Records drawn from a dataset
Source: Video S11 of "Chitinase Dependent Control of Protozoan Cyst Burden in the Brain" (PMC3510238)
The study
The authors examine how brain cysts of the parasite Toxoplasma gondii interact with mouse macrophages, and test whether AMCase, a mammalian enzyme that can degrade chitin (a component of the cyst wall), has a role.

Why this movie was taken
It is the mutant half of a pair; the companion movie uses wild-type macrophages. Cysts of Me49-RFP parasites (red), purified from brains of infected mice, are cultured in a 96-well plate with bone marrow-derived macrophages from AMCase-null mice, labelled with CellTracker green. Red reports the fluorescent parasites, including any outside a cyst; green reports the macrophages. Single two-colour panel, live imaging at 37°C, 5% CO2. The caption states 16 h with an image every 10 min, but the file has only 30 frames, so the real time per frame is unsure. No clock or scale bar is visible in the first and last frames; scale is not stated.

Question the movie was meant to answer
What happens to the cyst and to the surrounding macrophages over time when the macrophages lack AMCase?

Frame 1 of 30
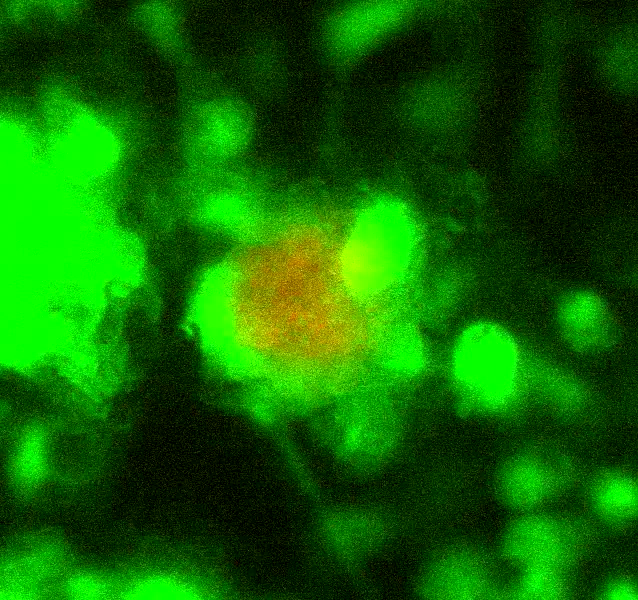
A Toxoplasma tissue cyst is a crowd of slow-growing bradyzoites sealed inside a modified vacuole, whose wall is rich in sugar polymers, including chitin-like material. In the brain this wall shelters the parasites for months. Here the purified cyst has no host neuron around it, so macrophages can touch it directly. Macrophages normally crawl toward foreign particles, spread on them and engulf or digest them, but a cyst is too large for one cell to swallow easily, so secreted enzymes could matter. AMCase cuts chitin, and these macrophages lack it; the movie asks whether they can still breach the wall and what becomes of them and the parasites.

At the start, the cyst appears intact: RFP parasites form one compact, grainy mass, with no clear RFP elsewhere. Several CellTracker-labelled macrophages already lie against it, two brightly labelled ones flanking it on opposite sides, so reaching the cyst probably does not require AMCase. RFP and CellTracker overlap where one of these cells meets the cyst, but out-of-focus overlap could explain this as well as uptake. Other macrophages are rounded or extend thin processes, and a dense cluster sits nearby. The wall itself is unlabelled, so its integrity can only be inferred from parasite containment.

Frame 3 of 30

...

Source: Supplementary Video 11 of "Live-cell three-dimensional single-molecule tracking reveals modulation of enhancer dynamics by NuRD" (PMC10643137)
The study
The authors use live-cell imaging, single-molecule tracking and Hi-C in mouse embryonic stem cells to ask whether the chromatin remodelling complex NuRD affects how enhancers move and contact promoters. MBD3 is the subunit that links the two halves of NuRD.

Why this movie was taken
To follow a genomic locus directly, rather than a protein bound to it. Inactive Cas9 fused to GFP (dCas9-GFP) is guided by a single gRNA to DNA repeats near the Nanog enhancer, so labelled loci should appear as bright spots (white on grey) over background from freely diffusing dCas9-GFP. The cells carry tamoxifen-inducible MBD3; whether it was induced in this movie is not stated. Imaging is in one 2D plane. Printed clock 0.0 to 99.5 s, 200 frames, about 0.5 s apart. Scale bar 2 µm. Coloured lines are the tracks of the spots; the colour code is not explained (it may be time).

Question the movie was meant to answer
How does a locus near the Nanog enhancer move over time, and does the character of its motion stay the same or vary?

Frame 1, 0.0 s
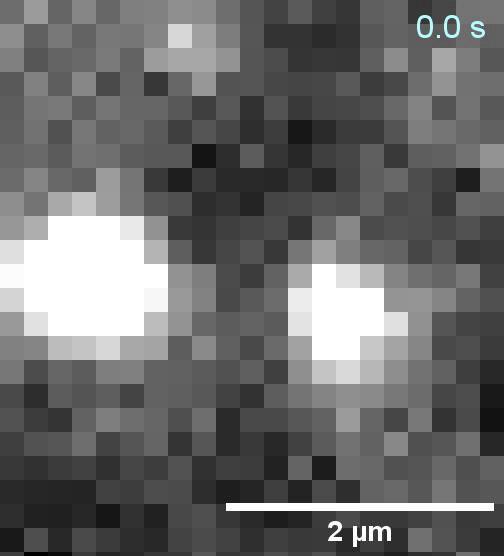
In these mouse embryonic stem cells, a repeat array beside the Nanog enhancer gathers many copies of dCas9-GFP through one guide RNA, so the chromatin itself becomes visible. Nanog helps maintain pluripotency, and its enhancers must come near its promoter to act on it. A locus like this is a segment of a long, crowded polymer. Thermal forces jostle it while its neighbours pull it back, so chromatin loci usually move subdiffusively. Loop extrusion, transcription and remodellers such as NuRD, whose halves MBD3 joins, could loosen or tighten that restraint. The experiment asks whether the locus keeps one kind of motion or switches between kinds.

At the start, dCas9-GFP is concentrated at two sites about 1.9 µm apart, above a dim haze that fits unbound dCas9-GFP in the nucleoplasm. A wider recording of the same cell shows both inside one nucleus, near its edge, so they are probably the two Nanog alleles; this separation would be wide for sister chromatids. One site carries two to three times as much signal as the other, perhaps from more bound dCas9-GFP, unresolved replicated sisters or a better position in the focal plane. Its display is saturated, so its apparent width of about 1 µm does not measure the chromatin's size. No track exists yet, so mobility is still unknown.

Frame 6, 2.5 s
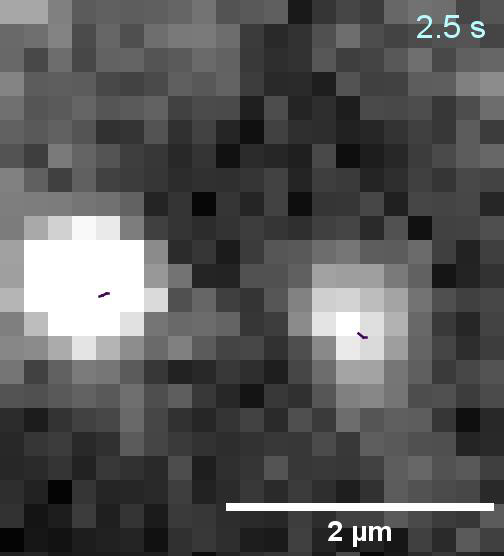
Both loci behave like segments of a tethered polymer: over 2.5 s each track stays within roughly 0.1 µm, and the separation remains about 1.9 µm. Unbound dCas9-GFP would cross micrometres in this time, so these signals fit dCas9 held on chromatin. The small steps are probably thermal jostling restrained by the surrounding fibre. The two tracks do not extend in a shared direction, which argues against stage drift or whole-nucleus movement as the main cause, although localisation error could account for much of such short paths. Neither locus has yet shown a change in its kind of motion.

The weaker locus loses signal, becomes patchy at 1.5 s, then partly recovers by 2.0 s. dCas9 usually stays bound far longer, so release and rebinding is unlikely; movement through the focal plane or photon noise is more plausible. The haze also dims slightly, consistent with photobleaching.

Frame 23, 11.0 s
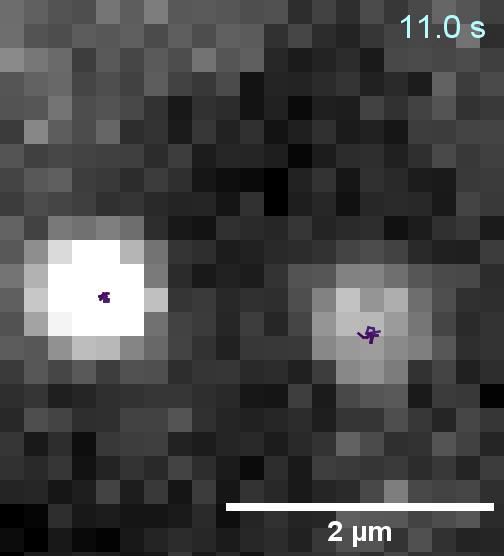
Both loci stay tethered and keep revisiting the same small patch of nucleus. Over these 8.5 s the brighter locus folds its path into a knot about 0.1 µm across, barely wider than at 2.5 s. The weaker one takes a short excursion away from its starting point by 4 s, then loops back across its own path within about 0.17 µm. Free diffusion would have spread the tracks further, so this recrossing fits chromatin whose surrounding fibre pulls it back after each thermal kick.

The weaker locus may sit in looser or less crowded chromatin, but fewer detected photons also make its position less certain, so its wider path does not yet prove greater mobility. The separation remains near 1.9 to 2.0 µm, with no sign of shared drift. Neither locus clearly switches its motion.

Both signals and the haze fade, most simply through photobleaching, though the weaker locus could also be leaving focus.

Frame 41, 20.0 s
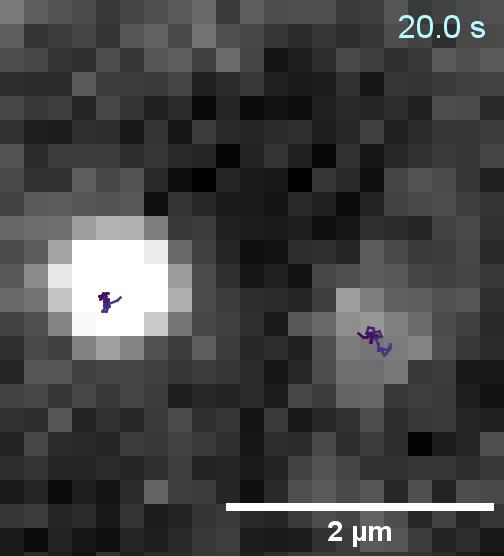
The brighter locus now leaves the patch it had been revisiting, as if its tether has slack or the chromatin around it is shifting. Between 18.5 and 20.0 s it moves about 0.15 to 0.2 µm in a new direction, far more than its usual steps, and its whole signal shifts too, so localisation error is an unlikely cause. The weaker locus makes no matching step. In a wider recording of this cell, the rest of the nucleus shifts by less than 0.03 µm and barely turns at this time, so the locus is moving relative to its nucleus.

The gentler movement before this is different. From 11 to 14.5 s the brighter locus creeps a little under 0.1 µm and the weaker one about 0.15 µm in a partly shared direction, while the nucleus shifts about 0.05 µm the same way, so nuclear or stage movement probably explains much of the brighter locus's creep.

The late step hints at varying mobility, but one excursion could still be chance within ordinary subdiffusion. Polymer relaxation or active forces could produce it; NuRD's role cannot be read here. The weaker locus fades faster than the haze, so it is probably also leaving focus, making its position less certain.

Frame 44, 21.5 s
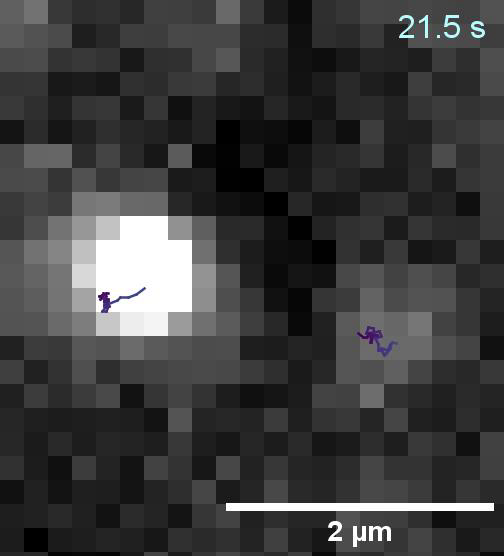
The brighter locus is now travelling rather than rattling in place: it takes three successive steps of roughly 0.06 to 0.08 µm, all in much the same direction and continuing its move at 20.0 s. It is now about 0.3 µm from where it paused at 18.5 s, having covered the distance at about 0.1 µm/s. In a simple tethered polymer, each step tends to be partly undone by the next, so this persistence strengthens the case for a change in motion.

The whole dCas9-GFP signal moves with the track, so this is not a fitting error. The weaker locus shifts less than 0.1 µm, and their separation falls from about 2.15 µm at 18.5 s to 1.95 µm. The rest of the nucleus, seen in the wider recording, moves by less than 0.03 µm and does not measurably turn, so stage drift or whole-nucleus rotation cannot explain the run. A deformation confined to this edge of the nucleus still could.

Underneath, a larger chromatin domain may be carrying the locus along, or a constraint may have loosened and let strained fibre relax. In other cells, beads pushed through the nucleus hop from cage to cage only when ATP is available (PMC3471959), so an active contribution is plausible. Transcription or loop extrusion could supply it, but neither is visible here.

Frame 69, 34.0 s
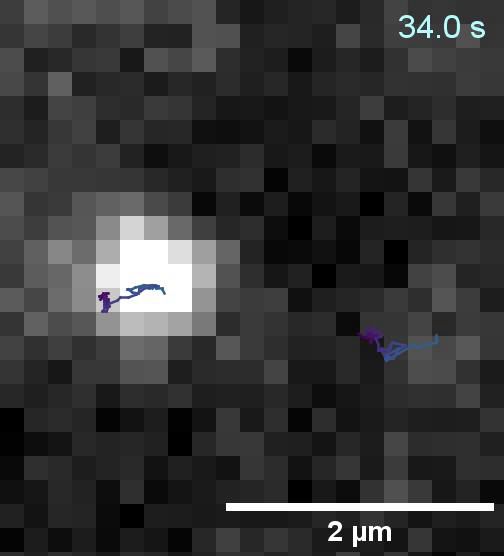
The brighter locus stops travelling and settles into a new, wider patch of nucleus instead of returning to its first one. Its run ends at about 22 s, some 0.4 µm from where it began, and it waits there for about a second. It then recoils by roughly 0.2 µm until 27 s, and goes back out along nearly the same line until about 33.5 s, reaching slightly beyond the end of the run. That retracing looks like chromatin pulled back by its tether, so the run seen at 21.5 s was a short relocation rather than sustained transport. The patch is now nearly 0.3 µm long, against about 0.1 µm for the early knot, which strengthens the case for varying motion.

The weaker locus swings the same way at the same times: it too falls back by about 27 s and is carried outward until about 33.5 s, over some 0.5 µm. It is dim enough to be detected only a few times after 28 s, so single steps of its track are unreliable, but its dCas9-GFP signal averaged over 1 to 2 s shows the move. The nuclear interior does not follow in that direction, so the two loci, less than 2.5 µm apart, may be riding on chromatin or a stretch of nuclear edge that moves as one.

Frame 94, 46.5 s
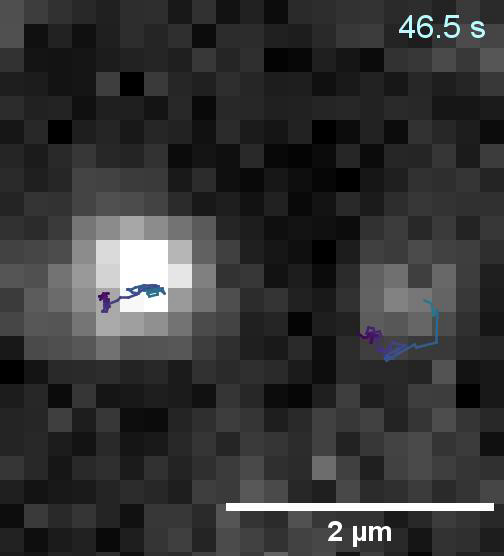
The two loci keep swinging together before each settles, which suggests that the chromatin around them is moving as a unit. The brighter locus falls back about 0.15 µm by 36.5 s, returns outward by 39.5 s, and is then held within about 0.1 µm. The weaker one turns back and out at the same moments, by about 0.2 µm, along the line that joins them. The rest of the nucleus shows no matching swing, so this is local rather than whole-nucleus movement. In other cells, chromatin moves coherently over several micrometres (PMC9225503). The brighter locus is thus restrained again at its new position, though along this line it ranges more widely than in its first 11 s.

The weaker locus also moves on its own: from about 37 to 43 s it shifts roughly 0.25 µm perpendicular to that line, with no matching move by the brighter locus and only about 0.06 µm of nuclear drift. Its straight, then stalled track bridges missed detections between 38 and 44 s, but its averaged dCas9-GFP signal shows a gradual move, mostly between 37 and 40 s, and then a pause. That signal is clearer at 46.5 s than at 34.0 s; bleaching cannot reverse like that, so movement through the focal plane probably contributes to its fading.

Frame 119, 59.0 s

- Work item: Find each line in the data above with the word "Video", then copy it.

- Completed exercise:
Source: Video S11 of "Chitinase Dependent Control of Protozoan Cyst Burden in the Brain" (PMC3510238)
Source: Supplementary Video 11 of "Live-cell three-dimensional single-molecule tracking reveals modulation of enhancer dynamics by NuRD" (PMC10643137)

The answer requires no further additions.